::: EXTRACTED INFORMATION

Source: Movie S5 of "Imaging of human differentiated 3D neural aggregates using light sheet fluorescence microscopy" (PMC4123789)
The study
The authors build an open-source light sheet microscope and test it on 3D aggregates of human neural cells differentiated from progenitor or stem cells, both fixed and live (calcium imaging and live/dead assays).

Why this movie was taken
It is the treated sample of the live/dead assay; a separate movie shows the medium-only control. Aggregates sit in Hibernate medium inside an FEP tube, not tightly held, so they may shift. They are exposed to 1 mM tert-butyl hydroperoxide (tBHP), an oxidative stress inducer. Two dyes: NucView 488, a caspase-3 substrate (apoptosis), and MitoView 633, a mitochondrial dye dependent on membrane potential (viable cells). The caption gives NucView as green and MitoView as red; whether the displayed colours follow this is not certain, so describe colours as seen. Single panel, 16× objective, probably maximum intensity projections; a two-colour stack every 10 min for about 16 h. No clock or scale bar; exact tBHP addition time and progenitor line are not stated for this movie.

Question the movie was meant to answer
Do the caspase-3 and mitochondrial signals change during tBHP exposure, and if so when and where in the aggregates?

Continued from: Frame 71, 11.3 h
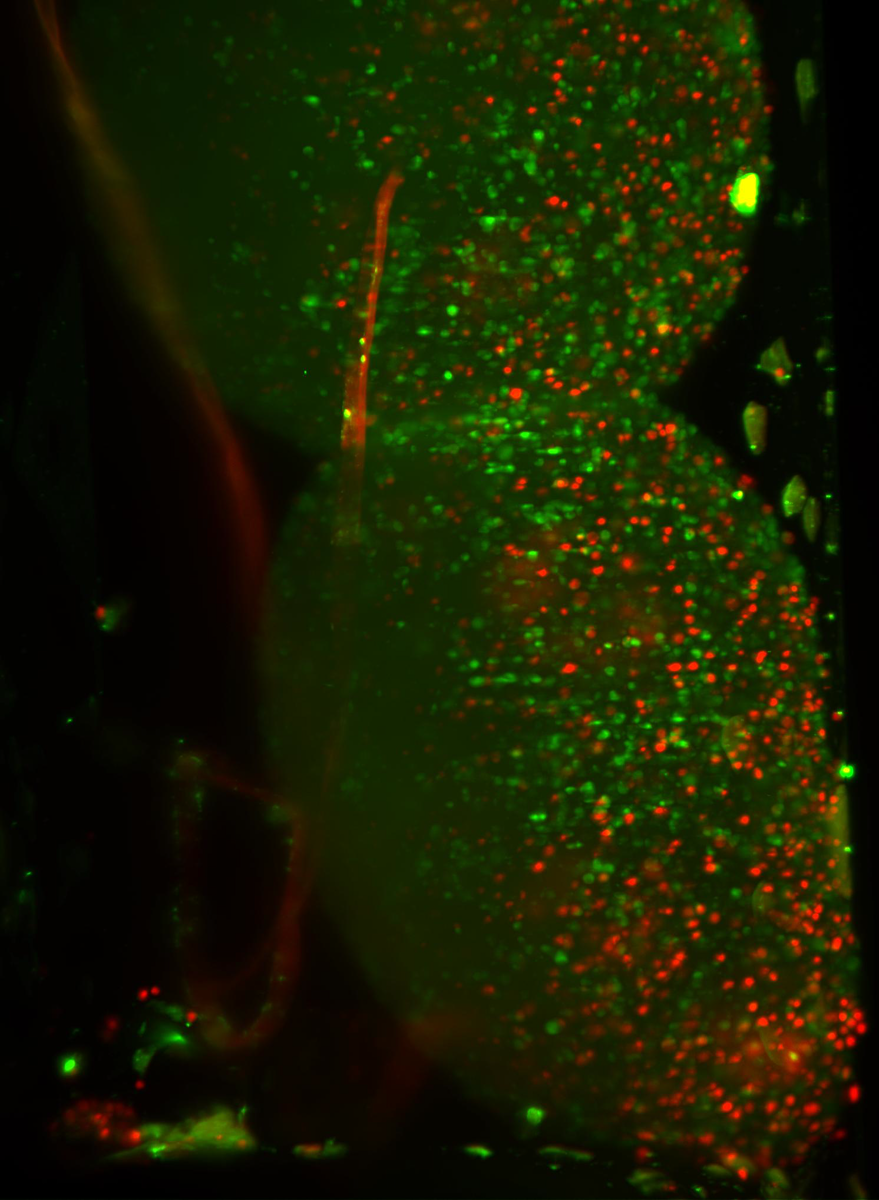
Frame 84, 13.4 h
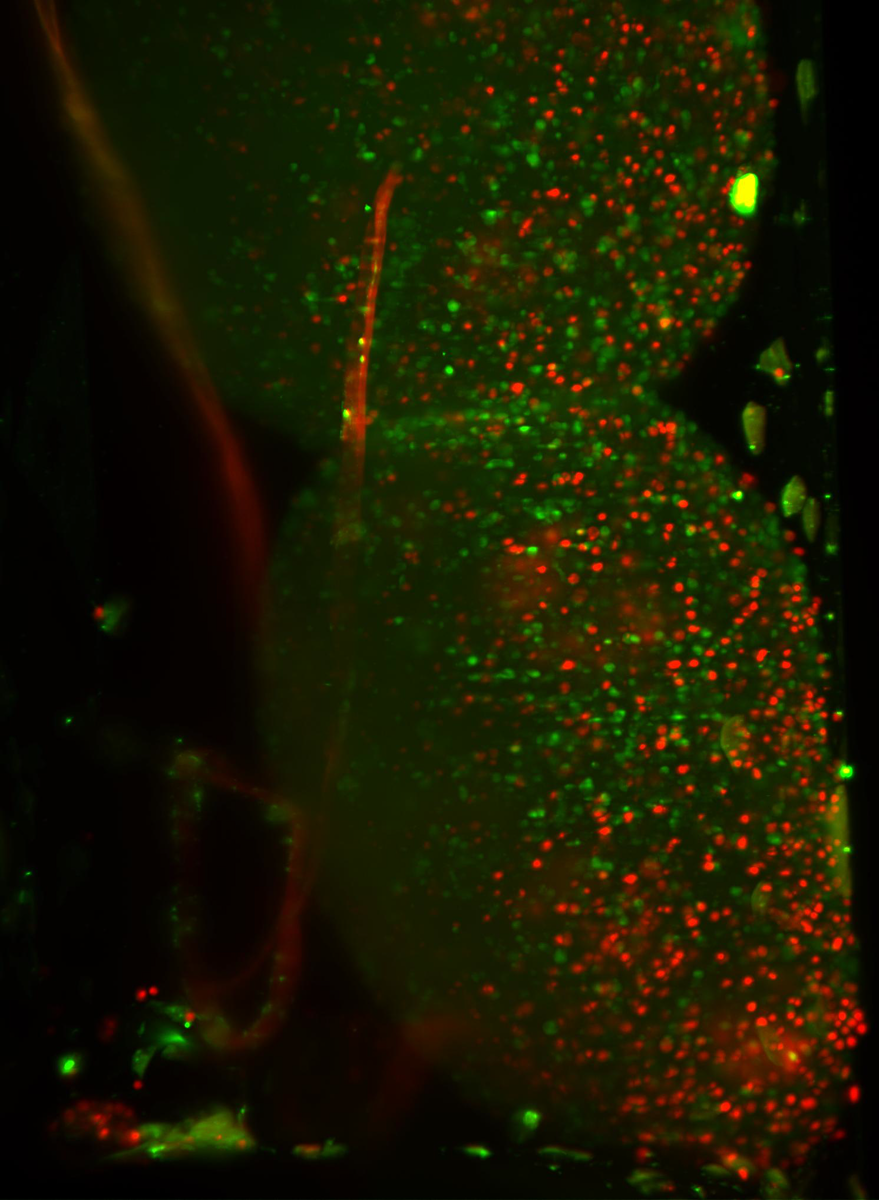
With the view now steady, the neural cells can be compared directly again, and green falls while red recruitment continues. Cells at the junction and across both aggregates lose about 15 to 19% of their green, while the debris outside loses only a few percent. If green is MitoView, the cells still polarised after the shift are probably now failing too, though bleaching could add to this. One small bright cell just above the junction barely fades, while another higher in the upper aggregate loses about a fifth, so the loss remains unequal.

About 50 red spots appear among previously unmarked cells, divided roughly equally between the two aggregates. If red is NucView, caspase-3 activation is probably still recruiting cells one by one, without a sharp wave. Existing spots brighten little overall. A jump near 12.6 h is shared by the fibre and debris, so it is mostly optical.

An orange cell near the notch, the one noted at 7.1 h, is still orange. Such persistence favours two overlapping cells over a brief caspase-active, still-polarised state. The upper aggregate stretches by a further 1 to 2%, so swelling or slow rotation has not stopped. The borders and contact hold, so dying cells are largely retained.

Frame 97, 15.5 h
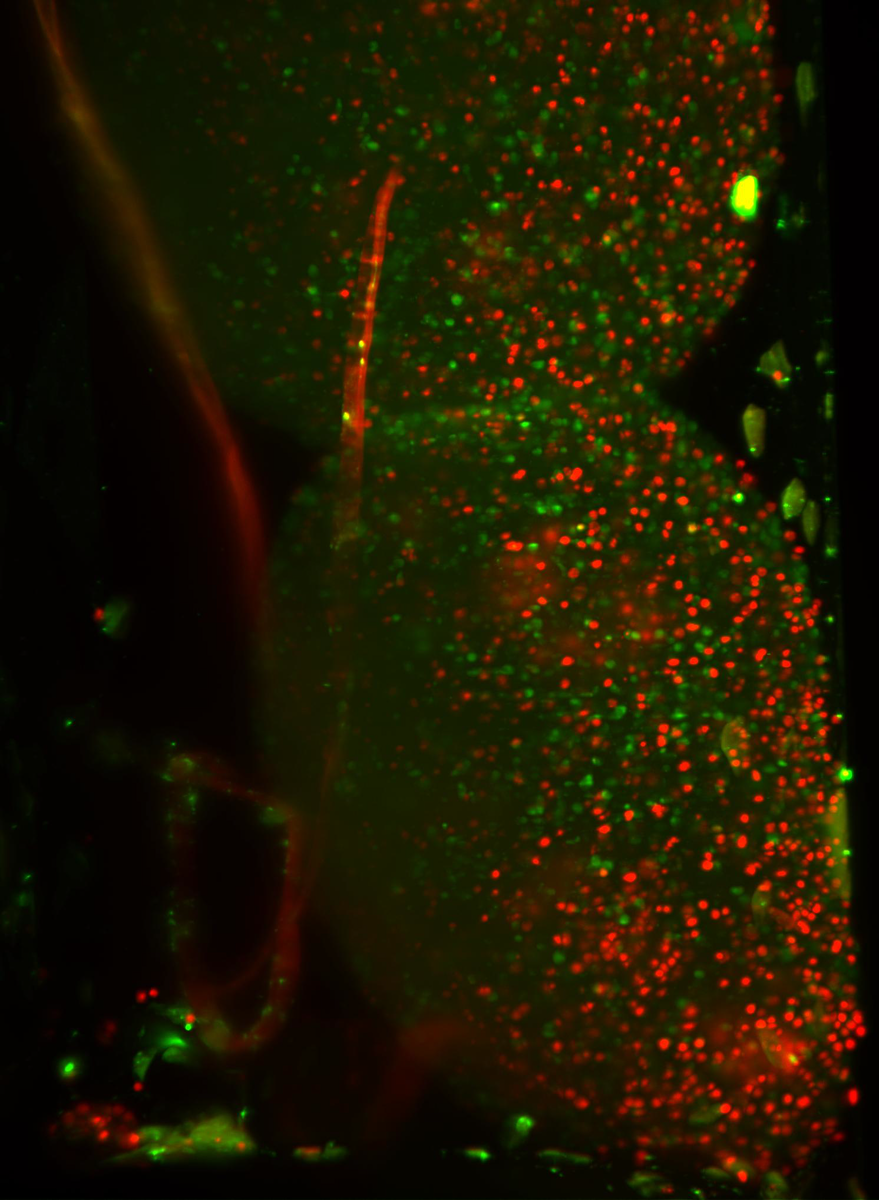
The neural cells are still moving toward death as the recording nears its end, with more now carrying the red signal. Nearly 70 red spots appear among previously unmarked or faint cells in both aggregates, at a fairly steady rate through these two hours. If red is NucView, caspase-3 is probably still recruiting cells one by one. Existing spots also brighten, but partly through a jump near 14.7 h that the fibre, blurred tissue and debris share, so only some of that gain can be dye accumulating on DNA.

Green fades further at the junction, and the small bright cell just above it, which had barely changed, now dims by about a third. If green is MitoView, even this resistant cell is probably losing mitochondrial potential, though others remain green. The orange cell near the notch persists, still favouring overlap.

Both aggregates stay in contact with smooth borders, so death proceeds without visible disintegration. The sequence fits gradual, uneven oxidative injury. In this study's medium-only movie, by comparison, red spots dim and become fewer, so tBHP is a likelier cause of the red rise than dye build-up or culture stress. Green does fall there too, more slowly, so some of the late green loss may be bleaching or culture decline.

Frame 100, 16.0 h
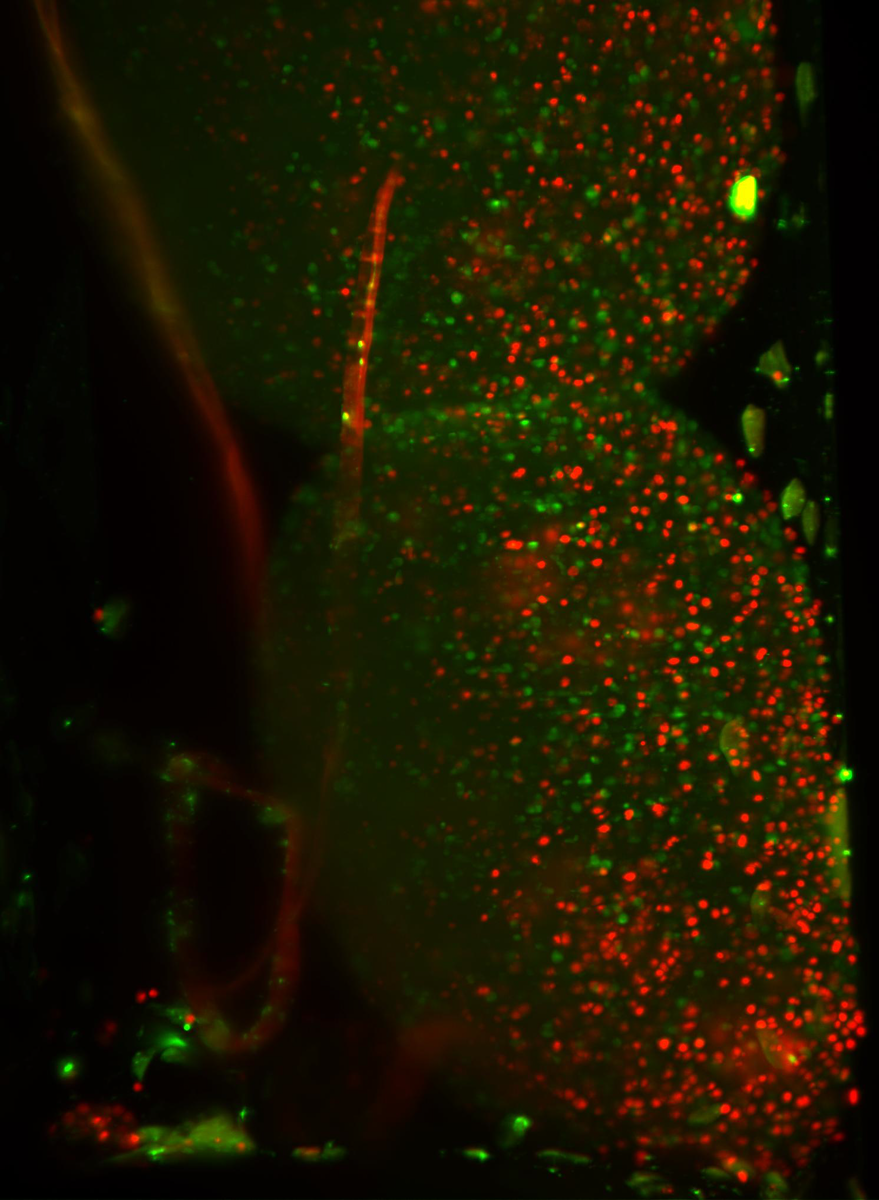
The neural cells barely change over this last half hour. The same red cells persist on both sides of the junction, the green cells among them dim at most slightly, and no new group turns red. If red is NucView and green MitoView, caspase-3 activation and mitochondrial failure are still slow, cell-by-cell processes, with no final synchronous collapse.

The recording therefore ends with a mixed population. Red cells are dense along the well-resolved flanks, while scattered green cells, including many along the junction, probably keep some mitochondrial potential. The apparent scarcity of red on the opposite side may only reflect poor light penetration, so it does not show that those cells are protected. Red cells stay packed within smooth borders. Dead cells are probably held by neighbours and matrix, since little active clearance is visible.

Over 16 h, green fell from early on, steeply at first, while red stayed level for about 5 h, rose clearly by 7.1 h and recruited cells faster after about 8.2 h. The aggregates swelled meanwhile. The dye assignment remains an inference.

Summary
Neural cells hold off oxidative stress with glutathione and other antioxidants. When tBHP overwhelms these, mitochondria can lose their potential and release cytochrome c, which activates caspase-3. Falling MitoView and rising NucView would report those two steps.

At 0 h most resolved cells in both aggregates were green and a minority carried red spots. Green fell within the first hour, reached about 60% by 3.2 h and nearly levelled off between 7.1 and 9.2 h, with neighbouring cells fading unequally. Red stayed level for about 5 h, then gained new cells by 7.1 h and more quickly after about 8.2 h. A brightness jump near 8.4 h, shared by debris, was mostly optical. Both aggregates swelled by roughly 3 to 7% in length and width by 9.7 h. Near 10 h the upper aggregate slipped and the view changed, breaking quantitative comparison, but both trends resumed. At 16.0 h red cells were dense along the well-resolved flanks, among scattered green survivors, and the aggregates were still intact and touching.

If green is MitoView and red NucView, which is my inference and opposite to the caption, mitochondrial decline preceded gradual, cell-by-cell caspase activation by several hours.

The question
Largely, yes. Both signals change: green declines from the first hour, and red recruits cells from between 5.0 and 7.1 h until the end, roughly doubling the visible spots. Red gains occur across the well-resolved parts of both aggregates. Green falls throughout, with no clear surface-to-core order. The far side is poorly resolved, so sparse red there does not show survival.

The medium-only movie supports an effect of tBHP. There, green falls only about a tenth over as many time points as the first 3.2 h here, and about half overall, while red spots dim and become fewer. Late green loss may therefore be partly bleaching or culture decline, but the red rise is not reproduced. That control is a single, different aggregate with an uncertain frame interval. The dye assignment, the addition time and the optical jumps in red still limit the conclusion.

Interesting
Many cells appear to lose green without turning red by 16.0 h. If the inferred dye assignment holds, some may die without caspase-3, or caspase may lag behind. Confidence is low to moderate, because bleaching could mimic this. Single-cell tracking with a membrane-impermeant death dye, with and without a caspase inhibitor, would test it.

The treated aggregates swell while the medium-only aggregate contracts by about 8% in length and width. Sustained swelling is associated with necrosis and shrinkage with apoptosis (PMC10576435), so many cells may be losing volume control alongside the caspase-positive minority. Confidence is moderate for the expansion, since rotation could add to it, and low for the cause. Volume imaging of single cells, with a membrane-leak dye, would test it.

Red cells stay compact and in place for hours, with little visible shedding or clearance. The tissue may lack efficient phagocytes, or stress may disable engulfment. Confidence is moderate for retention and low for the cause. Staining for phagocytic glia, or adding microglia, would test it.

::::::

* _EXERCISE DETAILS_:
Return all lines of the material that have "differentiated" in them.

* _WRITTEN RESPONSE_:
Source: Movie S5 of "Imaging of human differentiated 3D neural aggregates using light sheet fluorescence microscopy" (PMC4123789)
The authors build an open-source light sheet microscope and test it on 3D aggregates of human neural cells differentiated from progenitor or stem cells, both fixed and live (calcium imaging and live/dead assays).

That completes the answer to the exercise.